Harborview Medical Center

Harborview Medical Center in Seattle.

A COVID-19 outbreak in a surgical unit at Harborview Medical Center has killed one patient and infected three others. Ten staffers have also tested positive for the virus that causes the disease and are isolating.

The patient died Oct. 8 in the intensive care unit, said Dr. John Lynch, medical director of Harborview’s Infection Control, Antibiotic Stewardship and Employee Health programs.

Three patients who contracted the virus had been at Harborview for more than 14 days, which indicates they likely caught it at the hospital.

Harborview is working to determine how the virus got into the surgical unit, Lynch said.

The surgical unit, which serves patients coming into and out of surgery after trauma, isn’t accepting new patients.
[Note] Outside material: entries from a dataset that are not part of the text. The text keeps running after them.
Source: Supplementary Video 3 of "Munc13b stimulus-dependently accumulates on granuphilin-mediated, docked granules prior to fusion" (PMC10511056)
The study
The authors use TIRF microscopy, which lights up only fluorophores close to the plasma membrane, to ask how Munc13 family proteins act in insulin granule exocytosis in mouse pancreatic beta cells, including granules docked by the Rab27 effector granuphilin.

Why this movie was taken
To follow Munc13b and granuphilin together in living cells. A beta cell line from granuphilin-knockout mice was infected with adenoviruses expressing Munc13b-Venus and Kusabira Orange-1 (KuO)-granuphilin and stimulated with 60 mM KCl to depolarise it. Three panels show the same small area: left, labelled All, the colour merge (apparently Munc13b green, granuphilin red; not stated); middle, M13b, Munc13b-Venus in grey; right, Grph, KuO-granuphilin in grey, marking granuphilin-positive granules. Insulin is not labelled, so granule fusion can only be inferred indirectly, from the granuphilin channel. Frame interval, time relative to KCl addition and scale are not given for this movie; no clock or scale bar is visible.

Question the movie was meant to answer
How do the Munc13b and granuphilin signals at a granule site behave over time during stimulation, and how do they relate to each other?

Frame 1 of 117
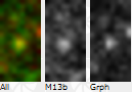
A beta cell stores insulin in dense-core granules, and this small patch of plasma membrane is where some of them wait for release. From other work, granuphilin on the granule binds Rab27a and syntaxin-1a with Munc18, docking the granule while holding it in a fusion-reluctant state. Munc13 proteins prime granules by helping open syntaxin so that SNARE complexes can assemble, and calcium entering through depolarised channels then drives fusion. High KCl supplies that depolarisation. KuO-granuphilin replaces the missing native protein, so every granuphilin spot here reports the introduced version, and the experiment asks when Munc13b-Venus is present at such a granule and whether the two signals leave together.

At the start, one granule, probably docked, sits near the centre as a compact granuphilin spot, and Munc13b is already concentrated at the same place, slightly more broadly, within the resolution of light microscopy. The association is not universal: a granuphilin-positive granule at the edge of the area has little matching Munc13b, and a diffuse Munc13b patch elsewhere has little granuphilin. Because the timing of KCl is unknown, this Munc13b could be resting occupancy or an early response. The persistent granuphilin spot suggests that the central granule has not yet fused.

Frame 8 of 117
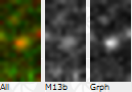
The central granule stays docked while its Munc13b rises and falls, so the two proteins appear to be held there with different stability. Granuphilin remains a compact spot in the same place throughout, somewhat brighter now than at the start, with no sign of the loss expected if the granule had fused or left. Munc13b at this site drops at once to about half its starting level, partly recovers, falls again to its lowest point, and is now back as a broad, modest patch. Even the dips stay above the surrounding membrane, so some Munc13b is probably present in every frame, but the strong enrichment at the start was not a steady level.

Probably granuphilin is anchored on the granule through Rab27a, whereas Munc13b exchanges between cytosol and membrane; in other work, a relative, Munc13-1, moves to the membrane when calcium rises and lingers there in a lipid-dependent way (PMC3775473). With so few molecules, camera noise could explain part of the flicker. The granuphilin gain may mean the granule sits slightly closer to the membrane, or be noise. Munc13b patches away from granuphilin also appear and fade, so its membrane clustering does not require a granuphilin-positive granule.

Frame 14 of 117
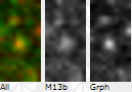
The central granule remains docked, with no sign of fusion: its granuphilin spot stays compact and in place. The small granuphilin gain noted earlier has largely held, the spot averaging nearly a fifth brighter than over the first frames, so the granule may have settled slightly closer to the membrane or gathered a little more granuphilin. Munc13b keeps varying at this site, thinning to a diffuse haze and recovering more than once, but it stays mostly above its surroundings and is now a broad patch overlapping the granule. Repeated return to the same place favours a local binding site, perhaps the docking complex or nearby lipids, that retains some Munc13b while individual molecules exchange. Random noise alone would be less likely to favour one spot, though it could still set the size of each dip.

A Munc13b patch near the lower edge of the area persists for several frames, mostly with little granuphilin, and a faint granuphilin spot now lies beside it. That could be a granule approaching the membrane or chance overlap, and one brief appearance cannot decide.

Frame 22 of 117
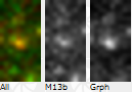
The central granule stays docked and keeps recruiting Munc13b, and the two proteins dip independently. Granuphilin weakens for a single frame early on while Munc13b holds, then recovers; Munc13b next thins to a haze mid-interval while granuphilin hardly changes, and returns a frame later as a tighter, brighter spot over the granule. Losing Munc13b for a moment therefore does not undock the granule, which supports separate anchoring of the two proteins. The tighter Munc13b could mean more molecules bound at the docking site, possibly an early step in priming, but it is within the range of earlier fluctuations. Both signals now look slightly stretched with a faint haze on one side; in a single frame this may be noise or a small granule movement, and the bright granuphilin core argues against fusion.

The Munc13b patch at the lower edge outlasts its faint granuphilin neighbour, which did not settle into a stable spot, so lasting docking there looks unlikely. Another weak granuphilin spot, above the central granule, has become dimmer and more diffuse, perhaps a loosely held granule.

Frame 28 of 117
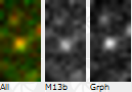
The central granule remains docked and unfused, and Munc13b has regathered over it. The stretched shape and side haze seen earlier did not develop: granuphilin returned to a compact, round spot without lasting loss, so they were probably noise or a brief granule wobble. Munc13b weakened and spread but never clearly left, then condensed over the last two frames into one rounded spot overlapping the granule, slightly offset from the granuphilin peak. This fits continued exchange at a retained binding site. Tighter clustering could favour priming, but similar peaks have already come and gone.

The edge granule keeps its granuphilin while the Munc13b beside it has largely faded, so granuphilin alone does not ensure steady Munc13b enrichment. The weak granule above the central one keeps reappearing near the same place and is now more compact, making it look less loosely held than I suggested. Munc13b patches near the lower edge still flicker without a stable granuphilin partner.

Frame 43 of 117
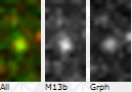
The central granule now gathers more Munc13b and keeps it, the first build-up that lasts. Munc13b shows no clear rise until the mid-thirties, when it steps up by about half and climbs further to roughly twice its early level, with dips of a frame or so that no longer reach the old range. Granuphilin does not rise with it on average, though it weakens and spreads in this frame without leaving. A granule simply moving nearer to the membrane should brighten both signals, so Munc13b is probably being recruited to the docking site, perhaps as calcium and lipids favour its membrane binding.

This could be a step toward priming, which is not itself visible. Granuphilin showed a similar broad, dim state a few frames earlier and recovered fully, so this is not yet evidence of fusion or granuphilin release. The edge granule stays bright in granuphilin with little Munc13b, so a general loss of granuphilin signal is unlikely. The weak upper granule keeps fluctuating, with Munc13b only intermittently beside it.

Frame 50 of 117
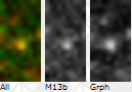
The central granule stays docked and holds a Munc13b cluster through the whole interval, a steadier occupancy than the early comings and goings. Munc13b peaks one frame after the last note, just as granuphilin returns to a bright, compact spot. It then weakens and spreads, regathers, and is now smaller and dimmer while granuphilin stays strong. The opposite balance I stressed earlier was therefore momentary: granuphilin does not leave as Munc13b accumulates, and another brief granuphilin dip also reversed within a frame.

Munc13b is probably being retained longer at the docking site while its molecules still exchange. That could keep the granule in a state competent for priming, but priming itself is not visible, and nothing here indicates fusion. The upper granule keeps its weak granuphilin after its neighbouring Munc13b fades, and the edge granule still has little Munc13b, so this sustained clustering seems specific to the central site rather than a general rise at the membrane.

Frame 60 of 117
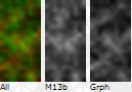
The central granule abruptly loses its docked appearance, the first plausible fusion in this movie. Its Munc13b has already eased from the peak reached before this interval but stays above the early level; it dips, regathers, and forms two tight, one-frame clusters separated by a fade, neither as strong as that peak. Granuphilin then nearly halves for one frame, returns as a broader spot, and collapses in the next frame to a faint streak. Munc13b opens out at the same time into a wide haze and loses less at the site itself. The granuphilin level just outside the old spot begins to rise as the spot is lost.

That outward rise is what fusion should produce: the granule membrane merges with the plasma membrane and its proteins can spread sideways, whereas a granule retreating into the cytosol would simply dim. Probably the earlier Munc13b build-up helped prime it, by helping open syntaxin for SNARE assembly. The earlier dips left granuphilin anchored.

Without an insulin label, undocking remains possible. In related work granuphilin does leave fusing granules, but on average only about half is gone a minute later (PMC4817151), so this loss is unusually fast and complete. The edge and upper granules also look dimmer, so a brief focus change could contribute. Near the lower edge, granuphilin forms a recurring patch that was not there earlier, perhaps a loosely held granule.

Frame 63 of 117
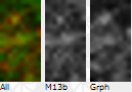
The central granule has not come back, and its granuphilin is now found around the empty site, which makes fusion more likely. No compact granuphilin spot re-forms there, but the level in the surrounding membrane has climbed, by roughly 40% just outside the old spot and less farther away, and the patch as a whole carries slightly more granuphilin signal than before the loss. Granuphilin spreading from a fused granule into the plasma membrane explains this well. A granule pulling back into the cytosol would take its signal with it. Munc13b also spreads as a broad band, but fades from the site gradually over these frames, whereas granuphilin was gone from it at once.

The upper granule sharpens again and brightens in granuphilin, and the edge granule reappears, which argues against the focus change I considered.

The upper granule briefly gains a clear Munc13b cluster, which then fades and shrinks while granuphilin stays. This resembles the early turnover at the central site: Munc13b can visit a granule without immediate release, so a brief visit is probably not sufficient for fusion. The granuphilin patch near the lower edge changes shape from frame to frame but is still there, more like a loosely held granule than a docked one.

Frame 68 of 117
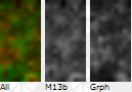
The central site stays empty of a docked granule, which strengthens the case for lasting loss. The granuphilin that appeared around it remains as a broad, uneven haze, only slightly lower than before and still well above its level while the granule was docked. The specks within it are weak and change position each frame, so no replacement granule has docked. A haze that outlasts the spot in this way fits granuphilin spreading through the membrane after fusion better than a granule moving away. Munc13b lingers as a shifting, diffuse patch, no longer gathered into a tight cluster. That fits a high local concentration needing the granule or its docking complex, although loose membrane binding can continue without it.

The upper granule regains Munc13b for about a frame, so the fading I noted was not final. Munc13b then drops while granuphilin becomes compact and bright, again showing separate turnover. Granuphilin next broadens and dims until it is barely visible. This gradual loss lacks the strong Munc13b build-up seen at the central site, so the granule may be moving away from the membrane; fusion is less supported. The edge granule also dims in the latest frame, after recovering from an earlier dip, so fluctuation or focus may contribute.

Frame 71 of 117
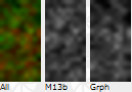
The central site still has no docked granule, so its loss has lasted well beyond the brief granuphilin dips seen before the collapse. Granuphilin there rearranges from frame to frame, but as a haze it remains raised across the surrounding membrane, while the lingering Munc13b patch breaks up within a frame into small, scattered patches that do not regather over the site. Munc13b therefore disperses sooner than granuphilin. Granuphilin may stay longer because it remains bound to Rab27a in the merged membrane, whereas Munc13b, without a granule and its docking complex, is no longer held in one place. This fits fusion, though insulin release itself is not seen.

The edge granule regains its granuphilin and then weakens again, with little matching Munc13b. It has become fainter than at the start, partly because the haze around it is brighter, so it may be loosening; its slow fading is unlike the abrupt central loss, which bleaching cannot explain. The upper granule does not re-form a stable spot: weak granuphilin appears nearby, fades and returns faintly, so it may be loosely held or gone. The granuphilin patch near the lower edge, partly ringed by Munc13b when last seen, now fades after recurring for many frames, probably a loosely held granule leaving.

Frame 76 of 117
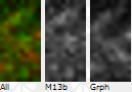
The central site still has no docked granule. Granuphilin gathers there weakly and, for one frame, overlaps a returning Munc13b patch, but neither condenses and the granuphilin thins out again. Munc13b then reappears as loose, shifting patches, probably transient membrane binding without a granule to hold it.

The upper site changes more. Weak granuphilin persists there through the last several frames, and Munc13b concentrates over it in the last two, first tightly and then more broadly. That weakens my suggestion that this granule might be gone: it may be held loosely, or a new one may be arriving. Its granuphilin is fainter than the central granule's was, and such Munc13b visits have ended without release before.

Below the central site, on the side of the edge granule, a granuphilin patch persists and becomes more distinct with little Munc13b, possibly a granule approaching the membrane. If it docks, granuphilin would have come first. The edge granule dims and then brightens again, so it remains in place.

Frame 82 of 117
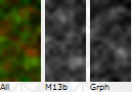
The central site stays without a docked granule. A band of granuphilin crosses near it for one frame and then breaks up, and Munc13b there remains loose.

The upper site still shows repeated but unstable pairing. Munc13b tightens over weak granuphilin, disperses while granuphilin persists as a broader patch, and then both briefly form compact, overlapping spots before spreading again. In the latest frame Munc13b remains but the granuphilin lies off to one side. A loosely tethered granule, or successive short visits, would explain this better than firm docking; the brief paired peak is too weak and short to suggest fusion.

The granuphilin patch below the central site vanishes within a frame, so the steady approach I suggested is not supported. A compact spot is back nearby, with a broad Munc13b patch beside rather than over it, possibly a new visit. The edge granule smears, weakens, returns, then is no longer distinct in the last two frames; it has recovered from dips before, so release cannot be inferred.

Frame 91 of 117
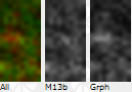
The patch of membrane now holds no clearly docked granule, and granuphilin and Munc13b mostly appear and disperse separately. The granuphilin spot below the central site spreads into a band, weakens and is lost, while the broad Munc13b patch beside it breaks up; it was therefore a short visit or fluctuation, not docking. A small granuphilin spot beside the centre is no more durable.

At the upper site, Munc13b spreads, condenses once more, then fades, without a matching stable granuphilin spot. This probably reflects transient membrane binding, and makes a granule still tethered there less likely than I suggested. The edge granule does not return as a stable spot, so it may have left, though release cannot be inferred.

In the latest frame granuphilin forms an elongated patch reaching the central site, with a short Munc13b streak at its end. A granule could be arriving, but similar bands have broken up within a frame, so the central loss still stands.

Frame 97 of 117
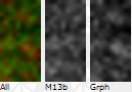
No granule docks at the central site: the elongated granuphilin patch that reached it breaks up within a frame, and Munc13b there stays loose, with no tight cluster re-forming.

Granuphilin instead recurs beside and slightly below the centre over the last five frames, shifting a little, dimming once, and now forming a broad patch. This could be a granule hovering near the membrane, probably loosely tethered, but an earlier patch that seemed to be approaching vanished. Munc13b is not clearly enriched over it, so if a granule is arriving, granuphilin is present before any Munc13b build-up.

At the upper site, granuphilin condenses again for about three frames, with Munc13b faintly beside it only in the first, then spreads into haze. I may have discounted a granule there too soon, although a short new visit would look the same. Neither site shows the lasting Munc13b build-up, abrupt loss of granuphilin and outward spread that made fusion plausible at the centre.

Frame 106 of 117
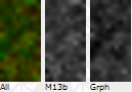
The membrane patch still holds no docked granule, and the possible granule hovering beside and below the centre is not confirmed: its broad granuphilin patch disperses almost at once and does not settle there again. It was probably a brief visit or fluctuation. At the upper site granuphilin gathers once more for about a frame without a matching Munc13b cluster, then returns to haze, so stable tethering there is unlikely too.

Munc13b continues to reach the membrane without a docked granule. It forms a fairly strong patch near the lower edge that weakens within a frame, then a broad haze around the centre over the last few frames, with only weak granuphilin. This fits loose, reversible membrane binding, with no tight clustering like that before the central loss. A small granuphilin spot low in the area is new in the latest frame and too brief to call docking. The granuphilin haze that rose around the centre when its granule was lost has now subsided to about the level seen before the loss, so granuphilin has probably diffused out of this patch or returned to the cytosol, with bleaching a possible contributor.

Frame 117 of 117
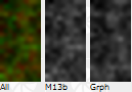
The membrane patch ends without a stably docked granule, and the central site has not been refilled. A clear granuphilin spot appears near the upper site at the start of this interval and fades over the next frame, with little Munc13b. Granuphilin comes closest to a lasting arrival near the lower edge, where a strong, broad patch appears, drops to faint haze, returns as two patches and fades again. These are probably granules briefly reaching the evanescent field without being captured, and Munc13b does not build up over them. The small low spot from the last note broadens and is lost, so it was not docked. A compact granuphilin spot beside the centre and a broad one near the upper site are present in the last frame, too late to judge.

Munc13b stays scattered in short-lived patches, as expected for loose membrane binding. The return of bright granuphilin shows that bleaching is not hiding visitors. Across the movie, only the central granule combined sustained docking, a lasting Munc13b build-up, and an abrupt granuphilin loss with spread into the surrounding membrane. That favours fusion after Munc13b recruitment, but without an insulin label release itself is not shown.

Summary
Granuphilin docks insulin granules at the beta cell membrane but holds them reluctant to fuse, while Munc13 proteins, in other work, open syntaxin so that SNARE complexes can form. Times are frame numbers, since no interval is given; closely related work acquired every 103 ms (PMC9988257), which would make the clip about 12 s long.

From frame 1 to the late 50s, one central granule stays docked: granuphilin holds its position despite brief dips. Munc13b fluctuates around a modest level until about frame 35, then steps up, peaks at about twice the early level in frames 40 to 44, and eases back while staying raised to frame 57. Granuphilin does not rise with it. Between frames 57 and 61 the granuphilin spot flickers, broadens and collapses. Granuphilin then rises in the surrounding membrane, most near the vacated site, and this haze subsides by about frame 100. Munc13b spreads too, and fades from the site over several frames. No granule stably redocks there by frame 117.

The edge granule keeps granuphilin with little Munc13b, weakens slowly from about frame 46 and is lost after frame 80. The upper granule is weak and its Munc13b comes and goes. Later visitors are brief. Fusion of the central granule is probable but unproven.

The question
The movie answers this largely for one granule. Granuphilin is there first and is the steadier signal; Munc13b overlaps it from the start, and builds up over the docked granule about 25 frames before the loss, with its peak about 16 frames before (frames 36 to 60). Granuphilin then leaves the site within one or two frames while Munc13b disperses more slowly (frames 60 to 68). The rise of granuphilin around the site (frames 59 to 72) suits membrane merger better than undocking, which should remove signal. In two companion movies with labelled insulin, a granule's insulin disappears at almost the same frame (60 to 63), so the clips were probably all aligned to a release event. This sequence suits Munc13b recruitment to a granuphilin-docked granule before fusion. However, it is one event and insulin is unlabelled here. Without KCl timing or an unstimulated comparison, the movie cannot show that stimulation causes the recruitment.

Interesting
1. Munc13b peaks well before the loss and is already declining when it comes (frames 40 to 57). In one companion movie, Munc13b at an insulin granule also rises, falls and is lower when the insulin disappears; in the other, an insulin granule is lost with little Munc13b. Munc13b may act in priming and not be needed at its peak for the final step. Confidence is moderate for the order, low for the role. Test: align Munc13b to insulin-verified fusions across many granules, with and without granuphilin.

2. Granuphilin spreads into the surrounding membrane when the central spot is lost, and lingers longer than Munc13b (frames 59 to about 100). It may stay bound to Rab27a in the merged granule membrane. Confidence is moderate for the spread, low for the cause. Test: image Rab27a and a granule membrane protein alongside granuphilin during verified fusions.

3. Near the lower edge, Munc13b gathers early with little granuphilin (frames 1 to 34), then weakens as a loose granuphilin patch recurs there (about frames 49 to 68). It could mark a lipid-rich membrane patch, or granules lacking granuphilin. Confidence is moderate that the two differ in time, low about identity. Test: add insulin or phogrin and phosphoinositide labels, and image a calcium-binding mutant of Munc13b.

Susan Gregg, a Harborview spokesperson, said the hospital would not disclose the specific name of the unit out of concern for patient privacy, but she said the outbreak is contained to that one unit.

All 10 workers who tested positive are “recovering at home” and haven’t needed to be hospitalized, Lynch said. Thirty hospital staffers are quarantining after possible exposures, Lynch said.

Isolating staff members who may have been exposed hasn’t put Harborview in a staffing crunch, Lynch said.

“We are never below our appropriate staffing levels, and our appropriate safe staffing levels,” he said.

The hospital is doing surveillance testing of patients and staff, and is restricting visitors, Lynch said.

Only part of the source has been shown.